Dün itibariyle 2017’yi geride bıraktık. Öncelikle herkese yeni yılda sevdikleri ile birlikte huzurlu, mutluluk dolu bir yıl diliyorum.
Adet olduğu üzere yeni bir yıla girerken bir eskisini değerlendirmek için kaleme sarılmıştım ki bundan vazgeçtim.
Zira, 2017 yılının da geride bıraktığımız yıllar gibi maalesef gerekli somut adımların atılamadığı bir yıl olduğunu düşünüyorum. Somut adımlar derken ne gibi bir beklentim olduğunu da aşağıya almak istiyorum.
Öncelikle değişmesi elimizde olmayan verileri inceleyelim.
Öyle görülüyor ABD faiz artırımına devam edecek. Bu ve siyasi risklerin birleşmesiyle kurlarda bir gevşeme olması mümkün değil. O yüzden hepimiz kurların negatif etkisini yoğun olarak hissedeceğiz. Dolayısıyla otomobil fiyatlarında geçmişte olduğu gibi kampanya dönemlerinin sona erdiğini tahmin etmek için Kahin Roubini olmaya gerek yok.

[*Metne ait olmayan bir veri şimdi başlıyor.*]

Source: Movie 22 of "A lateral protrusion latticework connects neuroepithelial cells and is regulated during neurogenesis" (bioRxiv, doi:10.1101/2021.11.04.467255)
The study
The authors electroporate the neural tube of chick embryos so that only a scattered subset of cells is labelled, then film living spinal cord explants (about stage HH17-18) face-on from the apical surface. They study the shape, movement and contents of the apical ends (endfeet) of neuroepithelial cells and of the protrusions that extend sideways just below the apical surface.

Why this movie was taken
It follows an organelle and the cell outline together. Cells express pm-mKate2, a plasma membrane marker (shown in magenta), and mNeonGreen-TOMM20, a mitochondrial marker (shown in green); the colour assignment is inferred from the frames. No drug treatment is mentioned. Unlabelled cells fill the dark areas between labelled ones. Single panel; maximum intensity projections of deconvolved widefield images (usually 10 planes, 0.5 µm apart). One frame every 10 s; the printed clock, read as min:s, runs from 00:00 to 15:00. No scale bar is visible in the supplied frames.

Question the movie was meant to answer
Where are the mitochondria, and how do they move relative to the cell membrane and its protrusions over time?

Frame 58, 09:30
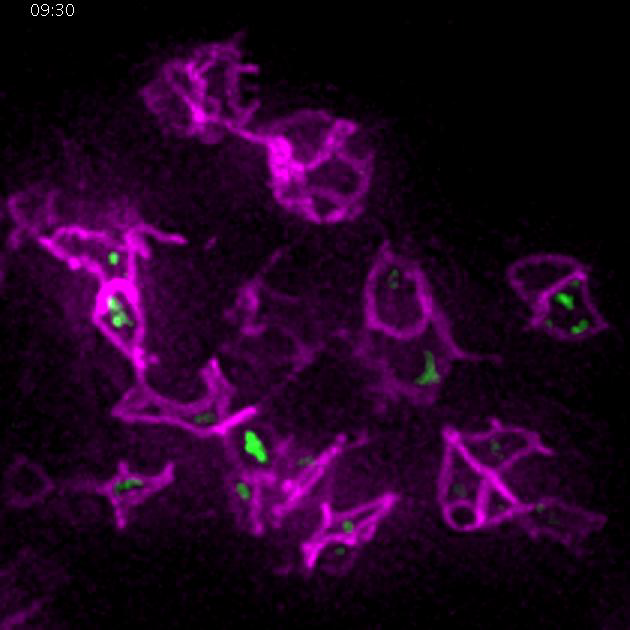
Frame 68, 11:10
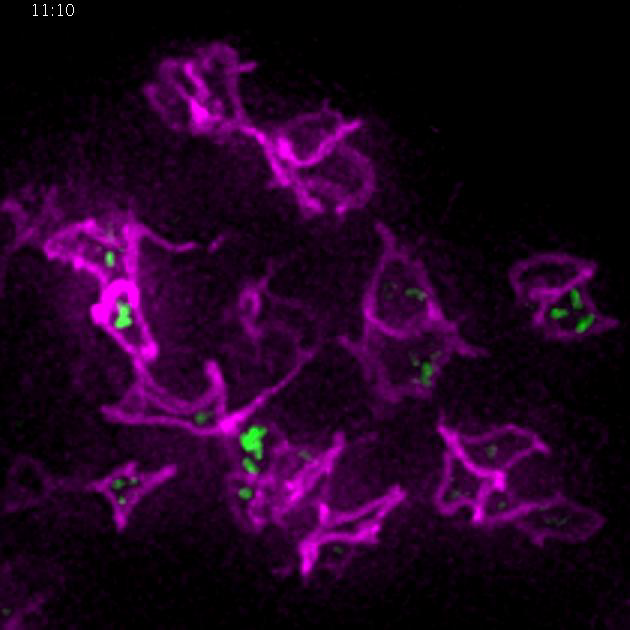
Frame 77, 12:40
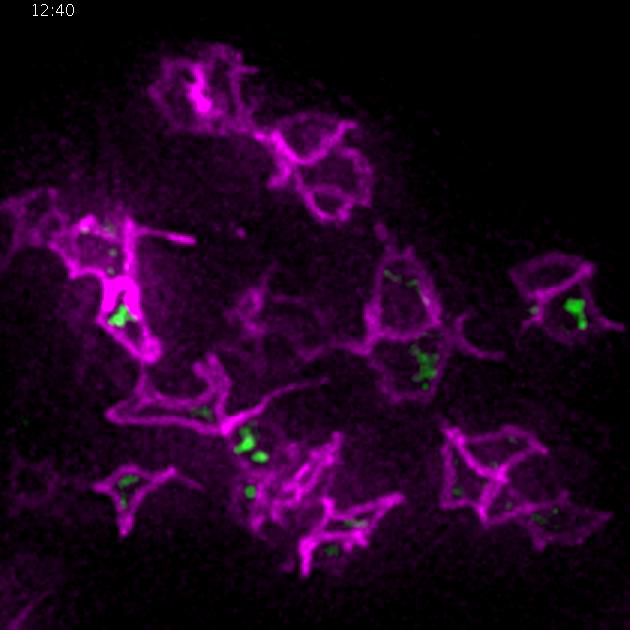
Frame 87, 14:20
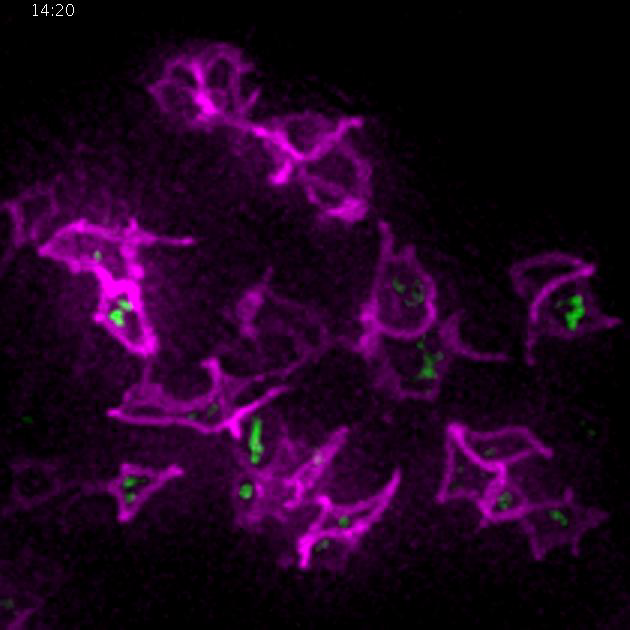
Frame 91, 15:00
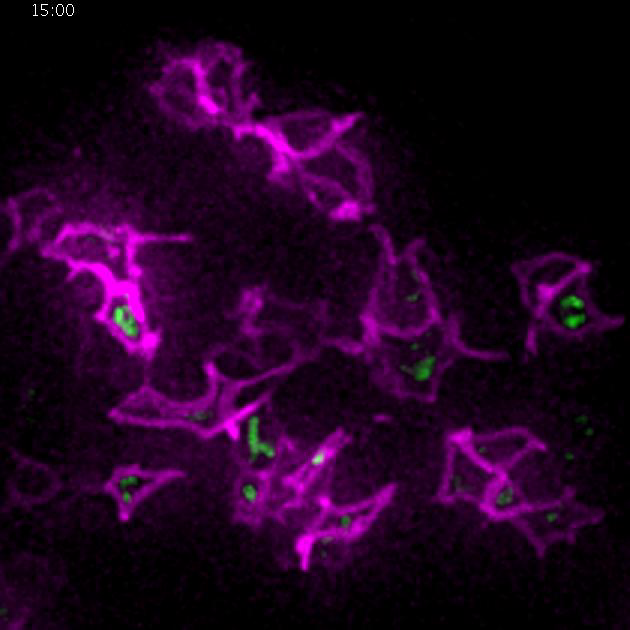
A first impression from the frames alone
Protrusions from two separate labelled pairs approach each other nearly tip to tip. Seen: the central pair's lateral process lengthens and straightens toward the isolated pair. From about 13:10 the isolated pair's shared border extends a spike into the same gap, and from 13:40 to 15:00 the two ends lie close together. The notes record each event but not that they point at each other. Inference: the cells may sense each other across unlabelled neighbours, or both may follow a common route such as an unlabelled junction. No fusion or contact is resolved.

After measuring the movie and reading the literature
Protrusions from two cell pairs nearly meet
In the developing chick spinal cord, side branches from two labelled cell pairs separated by unlabelled tissue come close together without visibly joining, a behaviour the authors already describe and film better in other movies.

What cannot be tested comes first: this movie is a flat projection without a junction marker, so depth, shared borders and guidance stay open. What follows concerns one event.

Neuroepithelial cells in the chick spinal cord send short processes sideways beneath their apical junctions. Only scattered cells are labelled, so these processes seem to cross empty space that is full of unlabelled neighbours.

The approach is real. After drift correction, the gap between the central and isolated pairs falls from mostly 4-5 µm to about 2.9 µm, then about 1.2 µm from frame 79 (a stricter threshold agrees). It was not steady: a dip to 2.8 µm at frame 34 reopened. The central process was already extended at frame 60, pulled back, and had regrown by frame 74. The late approach comes mostly from the other pair's branch, visible from frames 74-77. Tips are closest, about 0.6 µm, at frame 81 and about 1.7 µm apart by frames 85-88. The two are at roughly right angles; one points at the other tip, while the other runs past. No membrane signal above background joins them.

Do they sense each other? Undecided. In frame 85, 13 hand-listed protrusions show no general aiming (mean rank 0.51). An automatic test went the other way: tips rank 0.33-0.42 per site at +/-75 degrees (9-23 sites), weakening to 0.41-0.49 at +/-30. Branches that simply grow outward would give some such bias, and the test does not reliably recover the visible event. I do not count it as evidence for sensing, nor as its refutation.

Do they share a route? The central pair's two branches trace a C about 4 µm across, the size of one endfoot, and the lower branch lay on nearly the same line twenty frames before the partner branch existed. This suggests wrapping around an unlabelled cell. Yet the partner lies 1.0-1.6 µm outside that circle, so one shared round border is not shown.

The source paper already reports the behaviour: lateral protrusions extend around neighbours, and those of non-neighbours meet tip to tip, slide along each other and retract without fusing (Figure 4; Figure 9). Three of five movies opened show such meetings, all chosen by the authors. The published version agrees. This movie served only to show that mitochondria stay out of protrusions.

Mutual guidance after contact is known for fly cytonemes (PMC9203819); nothing here demonstrates it. I judge this an ordinary, weaker example of a reported behaviour.

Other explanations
(a) Mutual sensing across unlabelled cells (about 12%). FOR: the central branch points at the other tip; in frame 85 only 9% of its rotations end closer to another pair. A field-wide automatic test gives a mean rank below the chance value 0.5: 0.39 in 89 tip records, and 0.33-0.42 per site, 9-23 sites, after joining fragments, with every 95% interval below 0.5. AGAINST: the bias shrinks to 0.41-0.49 for +/-30 degrees, and the interval includes 0.5 or touches it in 3 of 6 settings; an outward branch is expected to be nearer other cells than one rotated back towards its own, so geometry alone can give it. 13 hand-listed protrusions in frame 85 average 0.51. In this event the isolated branch ranks unremarkably (0.28-0.50) and the central one varies from 0.05 to 0.51, so the test does not cleanly recover the visible approach. It neither shows nor rules out sensing.
(b) Both follow one border (a sub-case of the best explanation, about 35%): a single circle fails; a polygonal border or two cells' borders is not tested, as there is no junction marker.
(c) Different depths, so near only in projection (about 30%, compatible with the others): cannot be tested.
(d) Drift, focus or compression artefact (under 5%): drift is small and smooth and both branches persist over 10 or more frames.

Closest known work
PMC8995095 (published source; opened): same tissue and structures, tip-to-tip meeting of non-neighbours stated. Left over here: only that this one pair is not singled out, and no contact is resolved in it. PMC11789279 (opened): mouse spinal cord progenitors with dynamic protrusions reaching beyond adjacent cells, along the whole apicobasal axis; not specifically tip-to-tip. PMC9203819 (opened): Drosophila FGF source and recipient cytonemes polarise towards each other, a true case of mutual guidance, after receptor-ligand contact, in another tissue. PMC3104346 (abstract only): Drosophila notum filopodia making transient contacts between non-neighbours.

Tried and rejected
The first rotation null wrongly assigned some tips to a neighbouring pair (its 0.07 µm for the central branch is an error); rerun in a check. The first automatic null (p=0.0001) is not used as a significance: it counts the same protrusion repeatedly and treats broken fragments of one dim cell as different cells; a check joins fragments, drops that cell and averages by site, and a smaller bias remains that geometry may explain. Single-circle shared border failed. Faint thread at frames 81-83 is no brighter than background. One script failed on a missing module. The long lower-left process nearing the central pair's other side was seen but not tracked. Not run: depth, junction marker, geometry-matched null, inhibitor movies.

Markaların düşen karlılıkları ve artan rekabet sebebiyle tüketici dostu adımları atmaları biraz güç olacak. Bununla birlikte son dönemde basına yansıyan lakin, henüz somut bir adım atılmamış olan ÖTV düzenlemesi de revizyon yapılana kadar olan süreçte satışları etkileyecek. Zira, aracın fiyatına göre yapılan vergi düzenlemesinde, kurlardaki yükselişle birlikte bazı otomobillerin tüketiciye yansıyan fiyatları otomatik olarak artıyor.